Sony is reportedly considering jointly building a chip factory in Japan.
Reuters reported on a Nikkei story that claims Sony and Taiwan's TSMC, the world's largest contract chipmaker, are discussing a partnership to build a chip factory in Japan, with the government apparently up for paying some of the investment of about 800bn yen (£5.24bn).
The plant would pump out semiconductors for automobiles, camera image sensors and other products hit by the global chip shortage, and would be up and running by 2024, Nikkei said.
Apparently TSMC is worried about the concentration of chipmaking capability in Taiwan under the shadow of China.
Production of video game consoles has been hit by the global chip shortage, with Sony, Microsoft and Nintendo affected. The manufacture of graphics cards has also been hampered.
Last week, Xbox boss Phil Spencer told The Wrap that console shortages would continue into 2022 - although a shortage of chips wasn't the only issue hindering the availability of the Xbox Series X and S.

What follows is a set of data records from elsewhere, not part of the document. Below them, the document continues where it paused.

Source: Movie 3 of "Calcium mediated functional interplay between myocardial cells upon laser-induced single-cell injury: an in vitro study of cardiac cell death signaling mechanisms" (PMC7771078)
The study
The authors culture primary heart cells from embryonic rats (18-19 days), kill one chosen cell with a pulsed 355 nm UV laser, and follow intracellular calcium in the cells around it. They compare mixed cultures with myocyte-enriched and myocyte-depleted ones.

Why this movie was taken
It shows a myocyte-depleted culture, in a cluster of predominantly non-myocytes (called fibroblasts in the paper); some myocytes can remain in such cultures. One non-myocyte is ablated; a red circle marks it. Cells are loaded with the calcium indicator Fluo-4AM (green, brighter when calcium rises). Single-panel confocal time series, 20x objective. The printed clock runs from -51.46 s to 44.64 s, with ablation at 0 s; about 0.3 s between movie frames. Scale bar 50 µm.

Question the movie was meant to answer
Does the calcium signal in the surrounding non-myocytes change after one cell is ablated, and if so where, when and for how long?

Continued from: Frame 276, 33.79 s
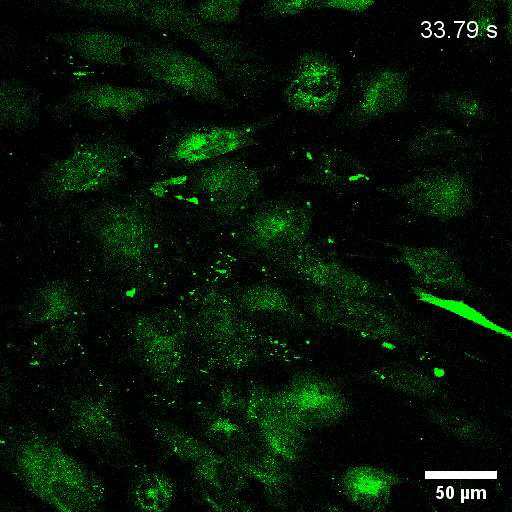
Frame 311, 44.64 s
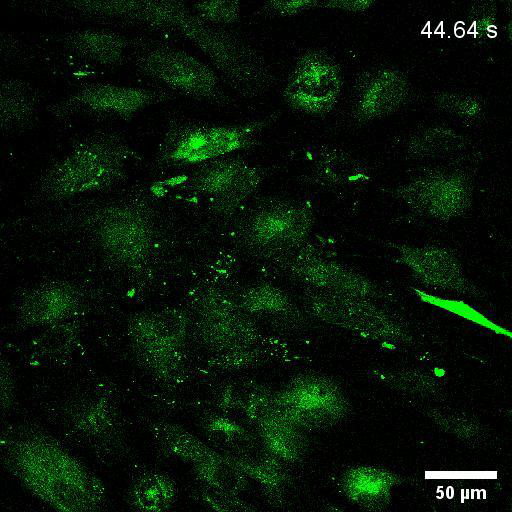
The non-myocytes have largely cleared the injury-evoked calcium rise. Most responders, including the isolated lower cell, are at or slightly below their resting Fluo-4 levels, so pumps are keeping up with release and leak. No second wave crosses the cluster. The cell at the upper edge is back to rest, which completes a late transient.

The cell near the left edge fires again, peaking at about 41 s, some 21 s after its previous pulse. That spacing matches its two pulses before the injury, so it is a spontaneous oscillator whose rhythm runs largely independently of the wound. The flat upper-left cell peaks at about 36 s and fades only partly by the end.

The ablated cell stays dim but is not empty. After falling to about half its resting signal by 7 s, its marked region has crept back close to that level. A cell that has lost its membrane should not regain dye, so it may have partly resealed, or signal from overlying cytoplasm may contribute.

Local injury thus evoked a multicellular response of mostly 5-20 s per cell, with oscillations in several cells; whether ATP or gap junctions carried it remains unresolved.

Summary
Resting cardiac non-myocytes mostly keep cytosolic calcium low by balancing leak against removal. Before injury the culture is not silent: a left-edge cell pulses at about -35 and -13 s, and a granular cell rises slowly by 60% and recovers. At 0.00 s the marked cell brightens where it was struck; within about 1.3 s its neighbours rise. The response then reaches the two-process and curved cells (about 2.2 s), triangular cell (about 3.5 s), broad flat cell (about 4.7 s), isolated lower cell (about 6.5 s), mottled and oval cells (about 7-8.4 s), a cell 225 µm away (about 10 s) and a tapered upper-left cell (about 12-19 s).

Calcium probably comes from the endoplasmic reticulum through IP3 receptors, and pumps then clear it. Several cells oscillate at intervals of about 5-9 s before recovering. By 44.64 s most are at baseline, including the isolated lower cell, which was bright before injury and was back there by 23 s.

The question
Yes: calcium changes in the surrounding non-myocytes. It rises beside the injury within about 1.3 s, passes 100 µm by 4 s and 225 µm by about 10 s, with upper-left cells following until about 19 s. Most cells stay above half their peak for 5-22 s. A circle at -0.31 s marks the target, so distances are measured from it. The movie answers whether, where and when well, and how long for most cells. It cannot say which late single-cell rises are injury-evoked, because some cells fire spontaneously; the left-edge cell keeps a spacing of about 21-22 s in both its pre-injury and its post-injury pair of pulses. The spindle cell is saturated. The route, ATP or gap junctions, remains unanswered.

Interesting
First, the front slows, from about 40 µm/s or more beside the target to 30 µm/s at 110 µm and about 20 µm/s at 120-225 µm; the latest cells give 8-15 µm/s. Distance grows roughly as the square root of time, as for diffusion. In astrocytes, a fast proximal wave through gap junctions (23 µm/s) gives way to slow ATP diffusion (9 µm/s; PMC5640625). A similar handover is my guess here; confidence is moderate, as onset order is irregular. Apyrase, gap-junction blockers and sideways perfusion would test it.

Second, the triangular, small lower, isolated and oval cells show two or more peaks, out of step with neighbours. I am confident of the peaks, less of the cause. Each cell probably runs its own IP3 cycle; calcium-free medium and store depletion would show whether entry or release sustains it.

Third, the granular cell stays flat beside the strongly responding triangular cell, just after its own spontaneous transient. Refractory stores or missing receptors could explain this. Repeating the injury later, or applying ATP uniformly, would distinguish them.

Fourth, the target regains much of its signal, whereas the ablated cell in the paper's Movie 2 loses nearly all its dye for good. It may have partly resealed. A membrane-impermeant dye would tell.

Last month, chip maker Toshiba told Bloomberg (paywall) the supply of chips would remain "very tight" until at least September next year - and potentially until 2023.
In July, Sony Interactive Entertainment CEO Jim Ryan told Reuters it would be "some time" before the company is able to meet demand for the PlayStation 5, admitting the chip shortage "is definitely a challenge that we are all navigating".
Despite this, PS5 is the fastest-selling PlayStation ever globally, with 10m sold.